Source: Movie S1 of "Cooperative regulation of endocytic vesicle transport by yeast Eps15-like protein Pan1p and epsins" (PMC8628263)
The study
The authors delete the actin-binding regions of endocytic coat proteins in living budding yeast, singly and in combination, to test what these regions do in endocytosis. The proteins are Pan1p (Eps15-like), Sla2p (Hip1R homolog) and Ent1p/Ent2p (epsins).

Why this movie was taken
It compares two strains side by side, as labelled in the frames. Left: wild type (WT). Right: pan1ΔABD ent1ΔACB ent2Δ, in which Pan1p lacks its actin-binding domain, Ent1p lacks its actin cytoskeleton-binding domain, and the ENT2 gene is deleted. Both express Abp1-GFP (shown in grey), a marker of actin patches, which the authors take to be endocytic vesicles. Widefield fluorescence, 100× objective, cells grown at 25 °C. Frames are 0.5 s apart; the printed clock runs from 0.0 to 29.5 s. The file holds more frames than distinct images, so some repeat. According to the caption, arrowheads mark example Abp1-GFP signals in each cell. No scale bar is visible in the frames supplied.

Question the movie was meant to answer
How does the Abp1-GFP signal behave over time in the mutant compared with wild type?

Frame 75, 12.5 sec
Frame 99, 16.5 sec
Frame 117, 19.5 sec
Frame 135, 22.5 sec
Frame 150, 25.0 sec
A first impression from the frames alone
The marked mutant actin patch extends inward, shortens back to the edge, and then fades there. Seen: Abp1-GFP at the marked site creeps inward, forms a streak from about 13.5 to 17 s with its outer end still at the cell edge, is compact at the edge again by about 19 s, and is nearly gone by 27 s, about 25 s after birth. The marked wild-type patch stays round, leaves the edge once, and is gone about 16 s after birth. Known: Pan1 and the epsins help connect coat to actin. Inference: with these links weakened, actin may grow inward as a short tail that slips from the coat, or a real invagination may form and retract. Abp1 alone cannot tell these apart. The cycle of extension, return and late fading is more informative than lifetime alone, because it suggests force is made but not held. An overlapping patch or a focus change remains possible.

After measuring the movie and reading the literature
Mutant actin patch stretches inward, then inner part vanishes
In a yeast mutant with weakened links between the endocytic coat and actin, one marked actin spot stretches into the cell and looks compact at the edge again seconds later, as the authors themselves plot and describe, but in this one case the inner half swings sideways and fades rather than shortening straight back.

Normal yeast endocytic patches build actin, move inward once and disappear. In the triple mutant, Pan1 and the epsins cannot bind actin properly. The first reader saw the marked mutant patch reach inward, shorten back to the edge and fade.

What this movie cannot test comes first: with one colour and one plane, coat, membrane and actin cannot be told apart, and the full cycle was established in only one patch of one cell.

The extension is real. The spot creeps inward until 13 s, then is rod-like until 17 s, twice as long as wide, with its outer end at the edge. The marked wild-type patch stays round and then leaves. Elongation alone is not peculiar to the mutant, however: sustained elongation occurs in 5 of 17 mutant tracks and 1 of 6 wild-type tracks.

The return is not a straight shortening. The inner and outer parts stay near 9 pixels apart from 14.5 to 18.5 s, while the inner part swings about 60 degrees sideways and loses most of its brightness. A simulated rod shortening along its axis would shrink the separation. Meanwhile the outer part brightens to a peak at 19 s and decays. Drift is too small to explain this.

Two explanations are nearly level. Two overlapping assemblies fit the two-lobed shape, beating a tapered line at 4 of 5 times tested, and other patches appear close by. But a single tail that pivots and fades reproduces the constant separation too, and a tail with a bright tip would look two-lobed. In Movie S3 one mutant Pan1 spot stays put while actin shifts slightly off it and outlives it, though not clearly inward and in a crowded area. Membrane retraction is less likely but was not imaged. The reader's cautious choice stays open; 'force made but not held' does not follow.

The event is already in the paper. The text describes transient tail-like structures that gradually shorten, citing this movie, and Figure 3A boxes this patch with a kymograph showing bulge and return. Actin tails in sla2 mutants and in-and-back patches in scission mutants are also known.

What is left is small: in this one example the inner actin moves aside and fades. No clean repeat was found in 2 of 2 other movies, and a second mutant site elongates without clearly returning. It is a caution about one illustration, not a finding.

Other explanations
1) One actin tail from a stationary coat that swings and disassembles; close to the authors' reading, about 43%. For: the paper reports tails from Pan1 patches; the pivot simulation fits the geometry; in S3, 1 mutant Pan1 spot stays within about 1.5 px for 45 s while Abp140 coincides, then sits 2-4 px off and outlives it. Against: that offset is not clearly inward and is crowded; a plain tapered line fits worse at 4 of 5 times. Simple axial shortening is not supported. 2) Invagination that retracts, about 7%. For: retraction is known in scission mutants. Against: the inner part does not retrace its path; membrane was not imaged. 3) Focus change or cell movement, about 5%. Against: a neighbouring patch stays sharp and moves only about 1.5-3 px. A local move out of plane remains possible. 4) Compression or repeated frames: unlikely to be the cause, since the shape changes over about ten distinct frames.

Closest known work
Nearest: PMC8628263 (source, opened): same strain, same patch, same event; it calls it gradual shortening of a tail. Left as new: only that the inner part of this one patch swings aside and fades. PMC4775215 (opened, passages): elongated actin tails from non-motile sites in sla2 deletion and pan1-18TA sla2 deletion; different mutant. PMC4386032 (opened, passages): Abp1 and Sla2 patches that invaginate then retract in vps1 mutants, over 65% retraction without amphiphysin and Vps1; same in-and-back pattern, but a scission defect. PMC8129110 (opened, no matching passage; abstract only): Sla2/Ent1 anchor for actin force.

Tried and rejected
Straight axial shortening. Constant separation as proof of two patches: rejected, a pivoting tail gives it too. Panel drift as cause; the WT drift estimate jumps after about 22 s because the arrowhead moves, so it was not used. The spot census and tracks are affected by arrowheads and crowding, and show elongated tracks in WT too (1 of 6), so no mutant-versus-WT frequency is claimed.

Work to complete -
When you transcribe the listing, make each line match the original exactly.

Solution below -
Source: Movie S1 of "Cooperative regulation of endocytic vesicle transport by yeast Eps15-like protein Pan1p and epsins" (PMC8628263)
The study
The authors delete the actin-binding regions of endocytic coat proteins in living budding yeast, singly and in combination, to test what these regions do in endocytosis. The proteins are Pan1p (Eps15-like), Sla2p (Hip1R homolog) and Ent1p/Ent2p (epsins).

Why this movie was taken
It compares two strains side by side, as labelled in the frames. Left: wild type (WT). Right: pan1ΔABD ent1ΔACB ent2Δ, in which Pan1p lacks its actin-binding domain, Ent1p lacks its actin cytoskeleton-binding domain, and the ENT2 gene is deleted. Both express Abp1-GFP (shown in grey), a marker of actin patches, which the authors take to be endocytic vesicles. Widefield fluorescence, 100× objective, cells grown at 25 °C. Frames are 0.5 s apart; the printed clock runs from 0.0 to 29.5 s. The file holds more frames than distinct images, so some repeat. According to the caption, arrowheads mark example Abp1-GFP signals in each cell. No scale bar is visible in the frames supplied.

Question the movie was meant to answer
How does the Abp1-GFP signal behave over time in the mutant compared with wild type?

Frame 75, 12.5 sec
Frame 99, 16.5 sec
Frame 117, 19.5 sec
Frame 135, 22.5 sec
Frame 150, 25.0 sec
A first impression from the frames alone
The marked mutant actin patch extends inward, shortens back to the edge, and then fades there. Seen: Abp1-GFP at the marked site creeps inward, forms a streak from about 13.5 to 17 s with its outer end still at the cell edge, is compact at the edge again by about 19 s, and is nearly gone by 27 s, about 25 s after birth. The marked wild-type patch stays round, leaves the edge once, and is gone about 16 s after birth. Known: Pan1 and the epsins help connect coat to actin. Inference: with these links weakened, actin may grow inward as a short tail that slips from the coat, or a real invagination may form and retract. Abp1 alone cannot tell these apart. The cycle of extension, return and late fading is more informative than lifetime alone, because it suggests force is made but not held. An overlapping patch or a focus change remains possible.

After measuring the movie and reading the literature
Mutant actin patch stretches inward, then inner part vanishes
In a yeast mutant with weakened links between the endocytic coat and actin, one marked actin spot stretches into the cell and looks compact at the edge again seconds later, as the authors themselves plot and describe, but in this one case the inner half swings sideways and fades rather than shortening straight back.

Normal yeast endocytic patches build actin, move inward once and disappear. In the triple mutant, Pan1 and the epsins cannot bind actin properly. The first reader saw the marked mutant patch reach inward, shorten back to the edge and fade.

What this movie cannot test comes first: with one colour and one plane, coat, membrane and actin cannot be told apart, and the full cycle was established in only one patch of one cell.

The extension is real. The spot creeps inward until 13 s, then is rod-like until 17 s, twice as long as wide, with its outer end at the edge. The marked wild-type patch stays round and then leaves. Elongation alone is not peculiar to the mutant, however: sustained elongation occurs in 5 of 17 mutant tracks and 1 of 6 wild-type tracks.

The return is not a straight shortening. The inner and outer parts stay near 9 pixels apart from 14.5 to 18.5 s, while the inner part swings about 60 degrees sideways and loses most of its brightness. A simulated rod shortening along its axis would shrink the separation. Meanwhile the outer part brightens to a peak at 19 s and decays. Drift is too small to explain this.

Two explanations are nearly level. Two overlapping assemblies fit the two-lobed shape, beating a tapered line at 4 of 5 times tested, and other patches appear close by. But a single tail that pivots and fades reproduces the constant separation too, and a tail with a bright tip would look two-lobed. In Movie S3 one mutant Pan1 spot stays put while actin shifts slightly off it and outlives it, though not clearly inward and in a crowded area. Membrane retraction is less likely but was not imaged. The reader's cautious choice stays open; 'force made but not held' does not follow.

The event is already in the paper. The text describes transient tail-like structures that gradually shorten, citing this movie, and Figure 3A boxes this patch with a kymograph showing bulge and return. Actin tails in sla2 mutants and in-and-back patches in scission mutants are also known.

What is left is small: in this one example the inner actin moves aside and fades. No clean repeat was found in 2 of 2 other movies, and a second mutant site elongates without clearly returning. It is a caution about one illustration, not a finding.

Other explanations
1) One actin tail from a stationary coat that swings and disassembles; close to the authors' reading, about 43%. For: the paper reports tails from Pan1 patches; the pivot simulation fits the geometry; in S3, 1 mutant Pan1 spot stays within about 1.5 px for 45 s while Abp140 coincides, then sits 2-4 px off and outlives it. Against: that offset is not clearly inward and is crowded; a plain tapered line fits worse at 4 of 5 times. Simple axial shortening is not supported. 2) Invagination that retracts, about 7%. For: retraction is known in scission mutants. Against: the inner part does not retrace its path; membrane was not imaged. 3) Focus change or cell movement, about 5%. Against: a neighbouring patch stays sharp and moves only about 1.5-3 px. A local move out of plane remains possible. 4) Compression or repeated frames: unlikely to be the cause, since the shape changes over about ten distinct frames.

Closest known work
Nearest: PMC8628263 (source, opened): same strain, same patch, same event; it calls it gradual shortening of a tail. Left as new: only that the inner part of this one patch swings aside and fades. PMC4775215 (opened, passages): elongated actin tails from non-motile sites in sla2 deletion and pan1-18TA sla2 deletion; different mutant. PMC4386032 (opened, passages): Abp1 and Sla2 patches that invaginate then retract in vps1 mutants, over 65% retraction without amphiphysin and Vps1; same in-and-back pattern, but a scission defect. PMC8129110 (opened, no matching passage; abstract only): Sla2/Ent1 anchor for actin force.

Tried and rejected
Straight axial shortening. Constant separation as proof of two patches: rejected, a pivoting tail gives it too. Panel drift as cause; the WT drift estimate jumps after about 22 s because the arrowhead moves, so it was not used. The spot census and tracks are affected by arrowheads and crowding, and show elongated tracks in WT too (1 of 6), so no mutant-versus-WT frequency is claimed.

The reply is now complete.